RECORDS FOR THIS TASK below:

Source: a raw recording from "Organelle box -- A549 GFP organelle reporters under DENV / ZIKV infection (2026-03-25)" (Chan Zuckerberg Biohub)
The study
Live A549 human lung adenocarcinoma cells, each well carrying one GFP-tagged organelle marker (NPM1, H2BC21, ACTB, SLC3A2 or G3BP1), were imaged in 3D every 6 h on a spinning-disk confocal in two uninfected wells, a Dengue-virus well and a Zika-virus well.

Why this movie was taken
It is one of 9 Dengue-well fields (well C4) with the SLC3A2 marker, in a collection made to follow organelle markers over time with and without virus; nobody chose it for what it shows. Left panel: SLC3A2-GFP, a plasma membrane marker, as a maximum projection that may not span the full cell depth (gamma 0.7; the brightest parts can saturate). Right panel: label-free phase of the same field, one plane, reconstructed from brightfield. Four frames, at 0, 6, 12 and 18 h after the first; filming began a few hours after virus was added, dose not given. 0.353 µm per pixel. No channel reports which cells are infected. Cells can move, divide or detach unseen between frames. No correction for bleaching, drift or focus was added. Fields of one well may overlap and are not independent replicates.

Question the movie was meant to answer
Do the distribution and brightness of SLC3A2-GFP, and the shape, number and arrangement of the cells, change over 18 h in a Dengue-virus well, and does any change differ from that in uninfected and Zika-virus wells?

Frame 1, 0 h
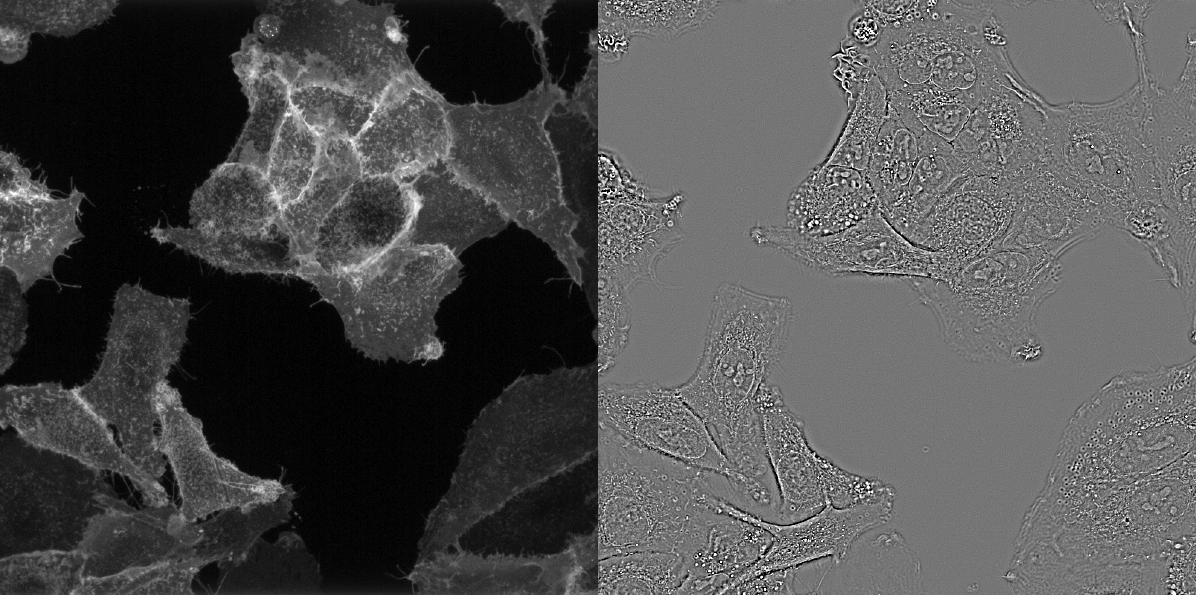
These A549 lung carcinoma cells carry GFP on SLC3A2 (CD98hc), a single-pass glycoprotein that escorts amino acid exchangers such as LAT1 and xCT to the plasma membrane and, in other work, also binds β1 integrins (PMC10562705). The marker therefore outlines the cell surface while reporting on a protein tied to nutrient uptake and adhesion. Dengue virus enters by endocytosis and copies its RNA on remodelled ER, so the experiment asks whether that burden eventually alters SLC3A2 delivery, cell shape or survival.

For now the cells look largely healthy and attached, growing as islands that cover about 60% of the field. SLC3A2 is mainly at the surface: it is strongest along cell-cell contacts, where two upright membranes add up in projection, and it decorates short rods and dots over the cell tops, probably microvilli, and fine filopodia or retraction fibres at free edges. Crowded cells in the central island are brighter than the flat, spread ones, probably from height and folding as much as expression. One domed cell has a dim centre, perhaps because its top lies outside the projected depth. Phase shows intact nuclei with nucleoli. One compact cell at the central island's edge already has a bubbly, blebbed margin around an intact nucleus, so surface blebbing is present from the start. The small crinkled bodies at island edges are probably folded, retracting lamellae or remnants; uninfected wells have them too. Nothing here identifies infected cells, and a few hours is early for visible damage.

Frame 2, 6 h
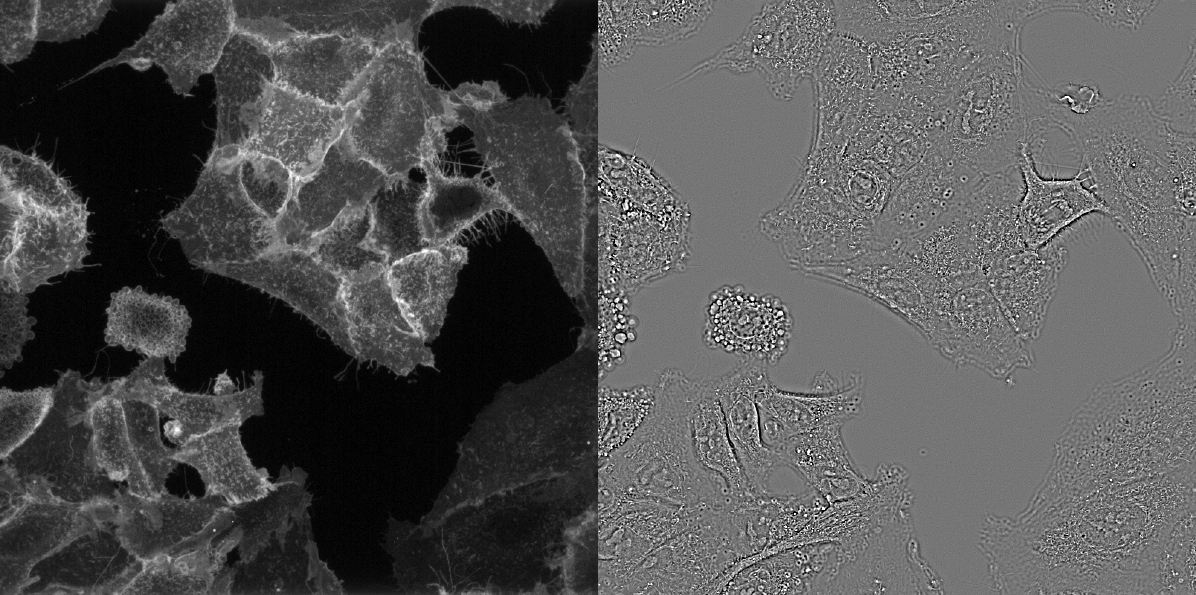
The cells remain motile and spread into open substrate, covering about 69% of the field against 60% at the start, and keep most SLC3A2 at the surface while remodelling their contacts. The central island has new borders, and the domed cell can no longer be identified; it may have flattened, moved or divided. Most of the island's cells now look broad and low, still outlined at junctions and studded with microvilli-like rods, with no obvious shift of marker to an internal pool.

At the island's flank, one cell has contracted to a compact body fringed by long fibres. These are probably retraction fibres, membrane tethers left at adhesions as actomyosin pulled the edge in, and gaps have opened beside it. Its dim centre may again be a top beyond the projected depth.

Between islands sits a compact cell covered in SLC3A2-lined blebs about 3 µm wide, close to where a spread, nucleated cell lay at 0 h, and a second blebbed cell sits at the left margin. Blebs form where membrane lifts off the actin cortex, in apoptosis but also in healthy cells finishing division or not yet firmly attached (PMC6414319). The first cell keeps a round nuclear outline with nucleoli-like bodies in phase, without fragmentation, which favours a poorly spread living cell, though early apoptosis is not excluded. Similar blebbed cells with intact nuclei, some in pairs that may be recent daughters, occur in an uninfected well at this time, so the state is not specific to Dengue.

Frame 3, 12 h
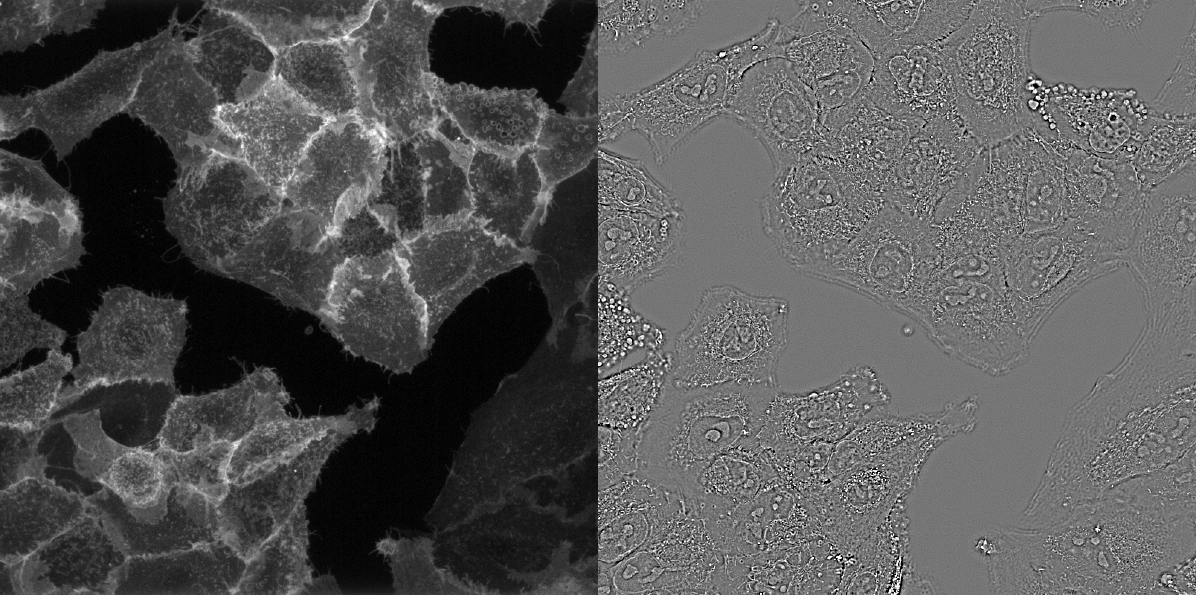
The cells are mostly spreading and closing gaps, now covering about 78% of the field, and keep SLC3A2 along contacts and on microvilli-like rods with no clear internal build-up. Where the blebbed cell sat between islands, a flat, nucleated cell now lies with rods and fine edge fibres. It is probably the same cell, re-attached with its blebs reabsorbed, which would argue against apoptosis; a neighbour could also have moved in. Beside it, a cell visible in phase carries little marker, so surface SLC3A2 varies between neighbours through expression, thickness or both.

The compact, fringed cell is no longer distinguishable, and joined cells fill its place, so that contraction was probably reversible or the cell was replaced.

At the central island's upper flank, another cell is now blebbed: bright spheres in phase line its free edge, and over its top SLC3A2 forms closed rings 2-3 µm wide with darker centres, like the blebs seen at 6 h viewed from above. A neighbour shows a few similar rings. The marker therefore lies on the bubble walls, as expected if the plasma membrane itself is lifting off its cortex. One or two dark-cored bodies beside its intact nucleus may be true vacuoles or lipid droplets, but they carry no matching marker ring. At the left margin the cell that blebbed at 6 h has spread further while still covered in rings. Such bubbly cells also occur in uninfected wells, so they do not identify infection, and widespread cell loss is not evident.

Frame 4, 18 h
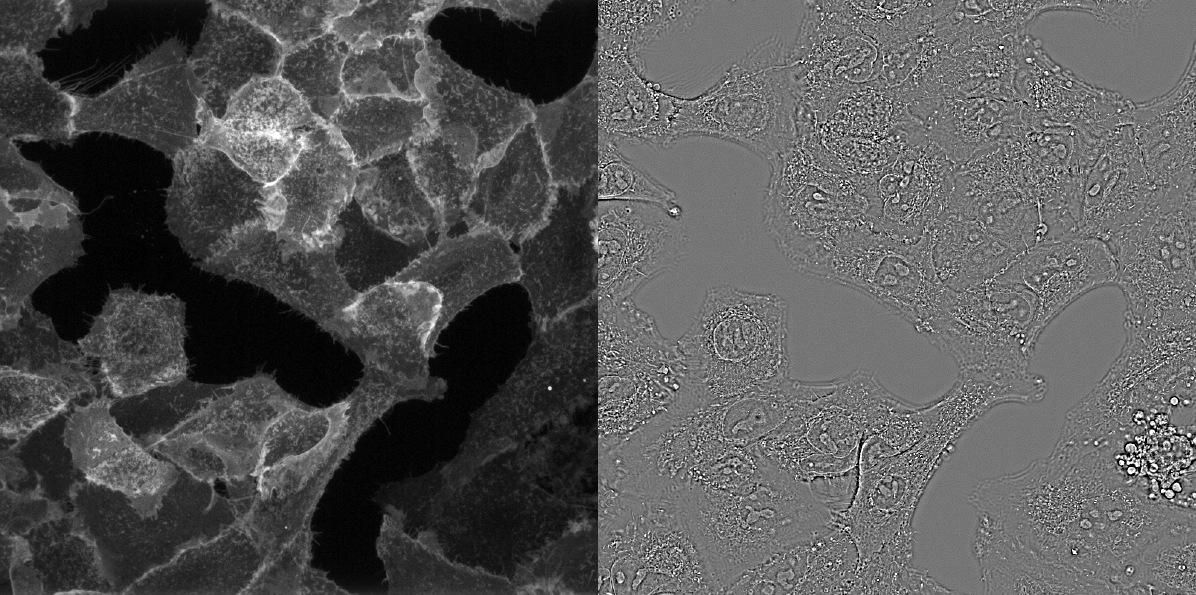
The cells have kept migrating and joined their islands: the lower island's elongated cell now meets the central island's tip across a thin, SLC3A2-lined bridge, and cells cover about 80% of the field. Their concave free edges suggest actomyosin tension between adhesions, so motility and contact formation persist at 18 h.

In the central island, two compact domed cells share a strongly marked border and dense surface rods where one bright, polygonal cell lay at 12 h. They are probably recent daughters, though no division was caught and a neighbour could have crowded in. Their marker is about 40% brighter than that cell's was, which height, folding and overlap may explain better than new SLC3A2. Broad neighbours remain dimmer, and no clear internal pool has formed.

Where the blebbed cell stood at the upper flank, a flat cell with microvilli-like rods and only a few beads along its free edge now lies, and the ring-covered site at the left margin is likewise occupied by flat membrane. Both cells probably reabsorbed their blebs, unless neighbours replaced them.

At the right margin, a new cluster of round bodies 3-5 µm wide lies over the broad, dim cells. It carries only faint marker, and the SLC3A2 layer around it has ragged gaps, with bare substrate beside it. It is probably a dying or fragmented cell, perhaps partly above the projected depth. Comparable granular clusters occur in an uninfected well, so one among intact, nucleated cells is not evidence of virus killing.

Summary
These A549 cells behave as a motile, loosely epithelial sheet that fills its space: they cover about 60, 69, 78 and 80% of the field at 0, 6, 12 and 18 h. SLC3A2, which escorts amino acid exchangers and in other work binds β1 integrins (PMC10562705), stays mainly at the cell surface, strongest at contacts and on microvilli-like rods. At 0 h the cells form islands separated by open substrate, and one compact cell is already blebbed. By 6 h they have rearranged their contacts; one cell has contracted and left probable retraction fibres, and a compact, blebbed cell with an intact nuclear outline sits between islands. By 12 h neither is recognisable: joined cells occupy the first site and a flat, nucleated cell the second, while another cell has blebbed at the central island's upper flank. By 18 h a flat cell occupies that site too, the central and lower islands meet across a narrow bridge, two compact, strongly marked cells lie where one lay before, and a cluster of round bodies, probably a dying cell, lies at the right margin. Most cells remain attached and nucleated, so contraction, blebbing, re-spreading, migration and probable division explain the changes more simply than progressive virus damage.

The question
Partly. Across all four frames, SLC3A2 keeps its surface and junctional pattern, with no clear internal pool. Mean marker per covered area changes by no more than about 6%. It rises about 11-14% in a second Dengue field, 10-12% in a Zika field and 6-36% in three uninfected fields from two wells, depending on how the cell area is drawn. The steadier Dengue signal could therefore be a small difference, but the ranges touch, crowding differs, fields are not independent, and projection depth and bleaching are uncorrected. Covered area grows by about a third here and in the other Dengue field, about a quarter in the Zika field, and by 37-84% in the uninfected fields, which began at different densities. Visible nuclei increase by eye from roughly 25 to 35, through division, immigration or both, so no net loss is seen. Blebbed, contracted and bubbly cells, and probable dying clusters, also occur in uninfected fields. No Dengue-specific change is shown, and no cell is known to be infected.

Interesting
1. A blebbed cell at 6 h is followed by a flat, nucleated cell at the same place at 12 and 18 h, and two other blebbed cells are followed by flat ones. Reversible blebbing of poorly attached or newly divided cells is likelier than apoptosis, with moderate confidence, because the best-resolved nuclei stay intact and uninfected wells show the same blebbed cells; replacement by neighbours remains possible. Imaging every 5 to 10 minutes with a caspase-3/7 reporter and a nuclear label would decide.

2. The bubbly cell at 12 h carries SLC3A2 as closed rings 2-3 µm wide, so its bubbles are probably plasma membrane blebs seen from above rather than marker-poor internal vacuoles. One or two dark-cored bodies near its nucleus may be true vacuoles or lipid droplets. An optical section series with an actin cortex marker and LAMP1 or a lipid dye would separate them; NS3 or dsRNA staining in infected and control wells would test any link to Dengue.

3. Neighbours differ strongly in SLC3A2, and the broad cells at lower right are dim from 0 h onward. Their early dimness, shared by broad cells in uninfected wells, favours existing differences in expression or thickness over late virus-induced loss, with moderate confidence. Full-depth volume measurements, surface CD98 antibody and infection staining could separate these causes.

End of RECORDS FOR THIS TASK.

WHAT YOU WILL DO
Scan the data above for the string "movie". Copy every line in which it appears.

ANSWER
Why this movie was taken
Question the movie was meant to answer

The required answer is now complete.